We decided to dress as Shakespeare characters–I was Titania–and my singers had a great time doing that! The MMS rehearsed after our concert cycle was over for this event. The ladies rehearsed the Finale of the Mendelssohn so we could surprise the audience by popping up–much like the Fairies we were portraying.

Everyone who attended, and even those participating, said it was a magical event. It was, and I think we even earned some money for the Symphony, the whole reason we were doing this. But I am beat!
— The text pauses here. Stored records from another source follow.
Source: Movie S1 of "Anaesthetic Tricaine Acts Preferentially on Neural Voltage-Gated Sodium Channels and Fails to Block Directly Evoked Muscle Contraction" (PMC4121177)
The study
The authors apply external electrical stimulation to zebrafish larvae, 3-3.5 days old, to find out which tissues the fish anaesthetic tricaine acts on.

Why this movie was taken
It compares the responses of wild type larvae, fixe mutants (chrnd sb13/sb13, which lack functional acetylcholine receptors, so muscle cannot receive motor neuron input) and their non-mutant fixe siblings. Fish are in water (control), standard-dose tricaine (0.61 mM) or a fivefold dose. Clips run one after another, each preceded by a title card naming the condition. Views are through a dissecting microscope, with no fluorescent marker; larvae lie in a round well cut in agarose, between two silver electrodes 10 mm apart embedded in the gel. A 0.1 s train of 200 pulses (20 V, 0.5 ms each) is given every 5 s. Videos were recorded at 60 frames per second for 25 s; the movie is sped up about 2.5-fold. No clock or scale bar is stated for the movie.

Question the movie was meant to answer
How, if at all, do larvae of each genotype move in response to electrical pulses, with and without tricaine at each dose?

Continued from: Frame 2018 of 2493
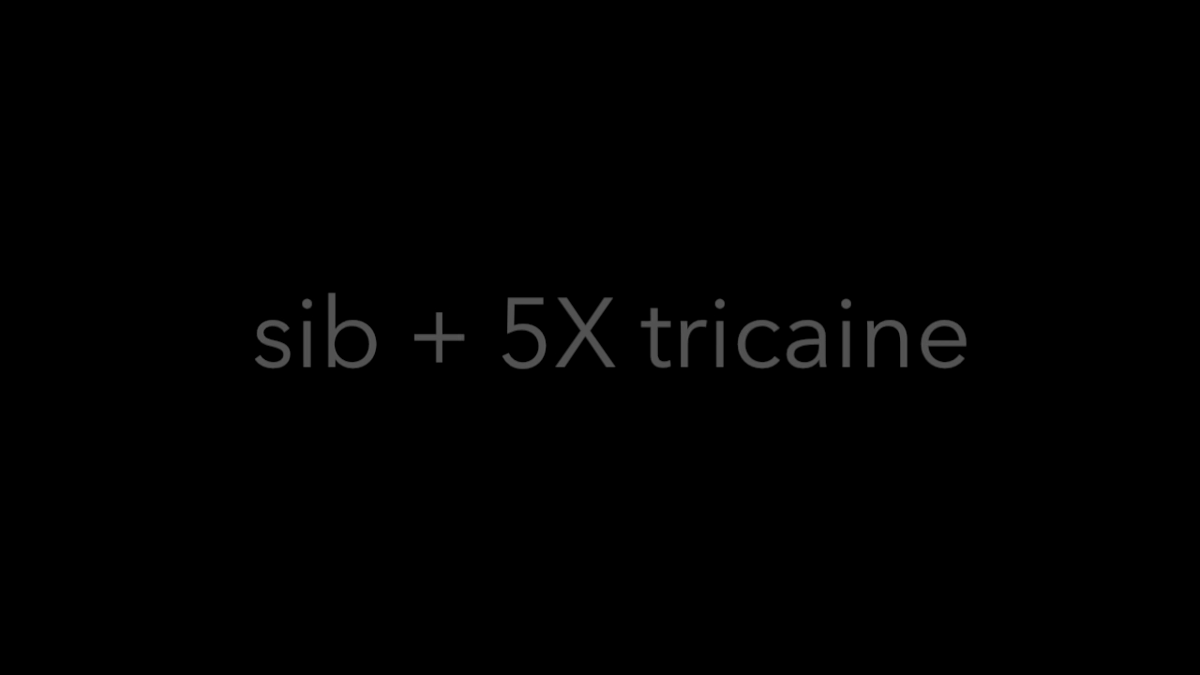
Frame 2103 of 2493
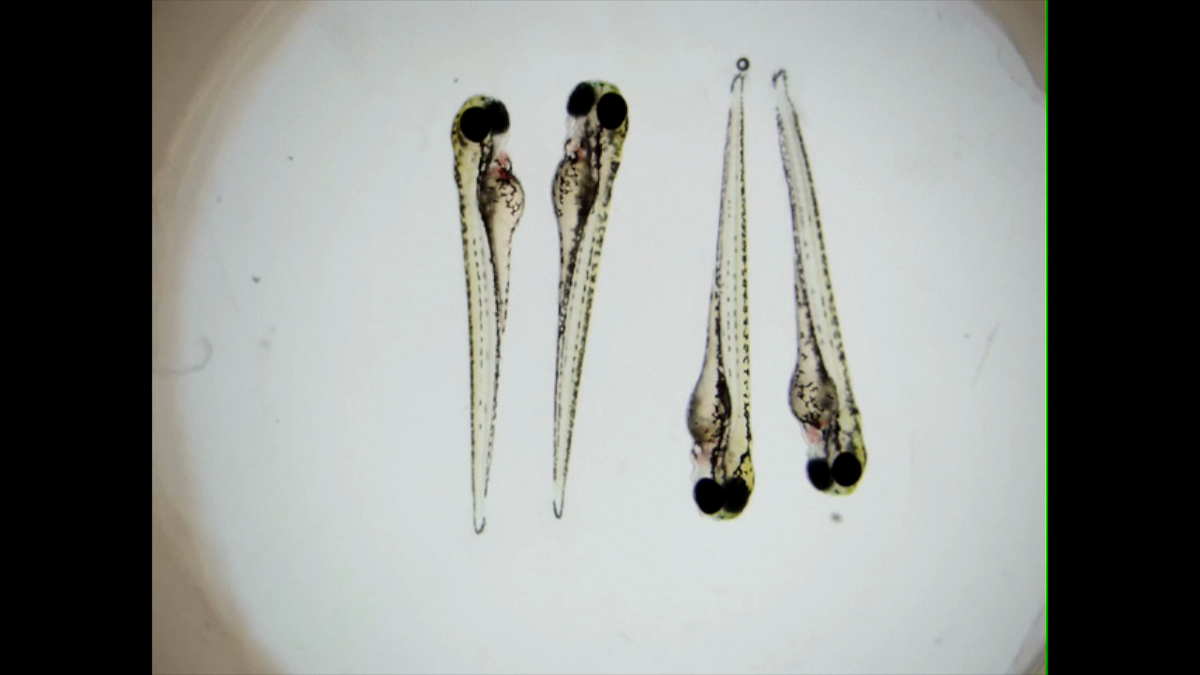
The siblings in fivefold tricaine are at rest, their trunk muscle relaxed even though working acetylcholine receptors could still relay a motor command. All four hold the same position, roll and tail line over the 20 or so frames in which they are visible. That is well short of the estimated interval between trains, so this is a baseline and says nothing yet about the response to the field. Resting stillness alone is not proof of the drug's action, because the siblings in what was probably plain water also began motionless.

The trunks are nearly straight and lie roughly parallel, two with heads reversed, much as in the mutant clip at this dose, so the field should meet their fibres at similar angles. All four lie rolled obliquely, showing both eyes, so a dorsal arch like that of treated wild type should still be partly visible if their muscle contracts.

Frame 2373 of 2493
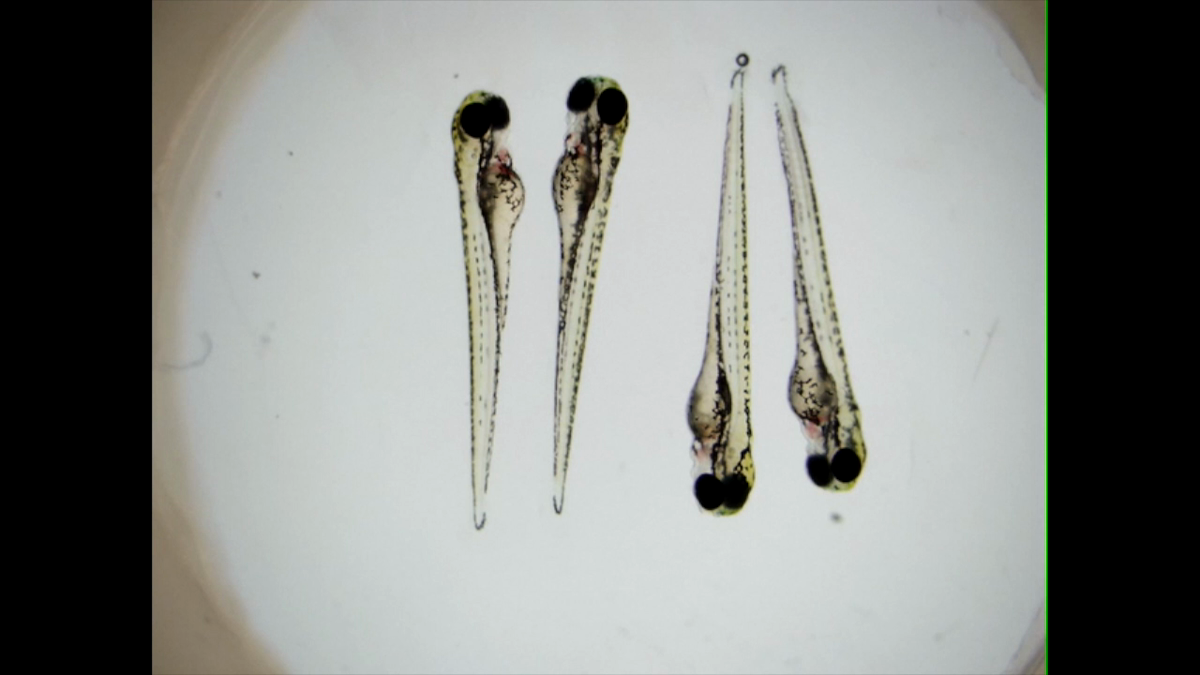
The trunk muscle of the siblings in fivefold tricaine answers the field only faintly, although it has working acetylcholine receptors and developed with nerve input. Four small movements come near frames 2136, 2198, 2261 and 2323, on the schedule of the trains. They are clearest in the two larvae with reversed heads: one trunk bows toward the back by at most about 0.3% of body length, its neighbour pivots slightly, and the other pair barely stirs. A jolt shared by all larvae near 2146-2161 is movement of the view. No larva swims, rolls or gains a lasting displacement.

Wild type at the standard dose bowed roughly ten times further or more, so the extra drug has largely suppressed the response without quite abolishing it. Low excitability of mutant muscle cannot be the whole reason for the faint movement at this dose, since siblings are nearly as quiet. More complete block of the fibres' sodium channels is the simplest explanation, but loss of surviving motor axons could contribute in siblings.

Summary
In zebrafish larvae, spinal motor neurons release acetylcholine onto trunk muscle, whose receptors depolarise the fibres and trigger contraction. A field can enter this chain at sensory or central neurons, motor axons, or the muscle membrane. Every clip shows movements about 60 frames apart, matching one train every 5 s. Siblings, probably in plain water, answered each train with a burst of swimming, bodies bending and travelling (frames 351, 411, 471, 536). Fixe mutants without drug did not travel, but their trunks bowed toward the back with each train, by about 3-5% of body length, and relaxed within about a second (frames 701, 761, 823, 888). Wild type in tricaine did the same without swimming (frames 1041, 1101, 1166, 1226, 1286). Mutants in tricaine bowed on schedule but more weakly, by about 0.3-1% (frames 1416, 1481, 1543, 1606). At the fivefold dose, mutants moved by 0.1% or less and siblings by at most about 0.3%, still on schedule. Tricaine at the standard dose therefore removes nerve-driven swimming while muscle can still be excited directly, and a higher dose strongly suppresses the muscle response, most simply through sodium channel block.

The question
Yes, for most conditions. Siblings without drug swam after each train (frames 351-571); mutants twitched in place (frames 701-911), so swimming needs nerve input but contraction does not. Wild type in standard tricaine twitched without swimming (frames 1041-1291). Mutants in the same drug also twitched (frames 1416-1621), which excludes motor axons and shows that the field excites muscle directly despite the drug. In fivefold tricaine only a faint pulse-locked remnant was left in mutants (frames 1826, 1888, 1951) and siblings (frames 2136, 2198, 2261, 2323). The weak points are that there are four larvae per clip, train times are inferred from the regular spacing, and the fivefold movements are close to the limit of detection. Bend size depends on roll and field, so comparisons between clips are approximate.

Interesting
First, the larvae take turns. In the mutant clips, those with heads one way bow most at every other train and the reversed ones at the trains between; treated wild type show a partial version. The field's polarity probably alternates and muscle responds better to one direction along the body. I am confident of the alternation in mutants, less of its cause. Recording the pulses and turning one larva through 180 degrees would test it.

Second, the bow is toward the back even in mutants, so it cannot be a motor pattern. Left and right muscle probably shorten together, with dorsal fibres dominating. Muscle calcium imaging from the side and above would test this.

Third, mutants in standard tricaine bowed several times less than mutants without drug, while treated wild type bowed about as much as undrugged mutants. Either tricaine partly depresses muscle, or wild type twitches have an axonal part, or the preparations differ. Confidence is low. Force could be measured in the same larvae before, during and after the drug, with and without alpha-bungarotoxin.

Fourth, the blood-tinted heart region keeps changing from frame to frame at the fivefold dose, more clearly in mutants than in siblings, so hearts probably still beat. At a standard dose others found only a marginal effect on heart rate (PMC8996001). Faster filming across doses would give rates.

Every part was planned out by me–much like a concert. And now that it is over, I have happy I did it. But in order for me to do something like this again, there will have to be jewelry involved!

“Keep On Singing”

I have a tchotchke hanging in my kitchen, next to my kitchen sink, so I may see it while I am doing dishes. In fact, it has hung next to all my kitchen sinks, in all my kitchens since I married. It’s a little banner from a greeting card store–women love these things, men do not–and, in a very stylized fashion it says “Keep on Singing”. It was given to me as “thank you” gift from Doreen Rao for helping her organize a choral library during a summer at the university I attended, and where she taught. It was a simple thing–to be thanked–and it meant a lot to the young choral director (I was no where NEAR a “conductor” at 19) I was at the time. I learned a lot from her and was her helper during her time at the university–I essentially took attendance, set up chairs, copied hand outs and did all sorts of errands that need to be done for any choral organization. But most of all, I learned how to treat people. She thanked you when you did something for her. She made everyone feel worthy, even if they sang wrong notes and made you feel like you could sing the right ones. We all wanted to please her because she treated us well. She was extremely fair in her doling out of solos and was funny, laughing at herself as well. She mentioned “Jimmy” (James Levine) and other notables like the friends they were to her and made you feel they, too, were just people.

That thank you gift has stayed in my kitchen for all these years because it reminds me who I am. I keep singing no matter what happens to me, to my life or career or family. I remember what she would shout in rehearsal when we weren’t sure–“couragio”–and we would sing out and sing loud even if we weren’t sure. Most often, we WERE correct and it just took a little bit of gumption and courage to forge through. Just like in life.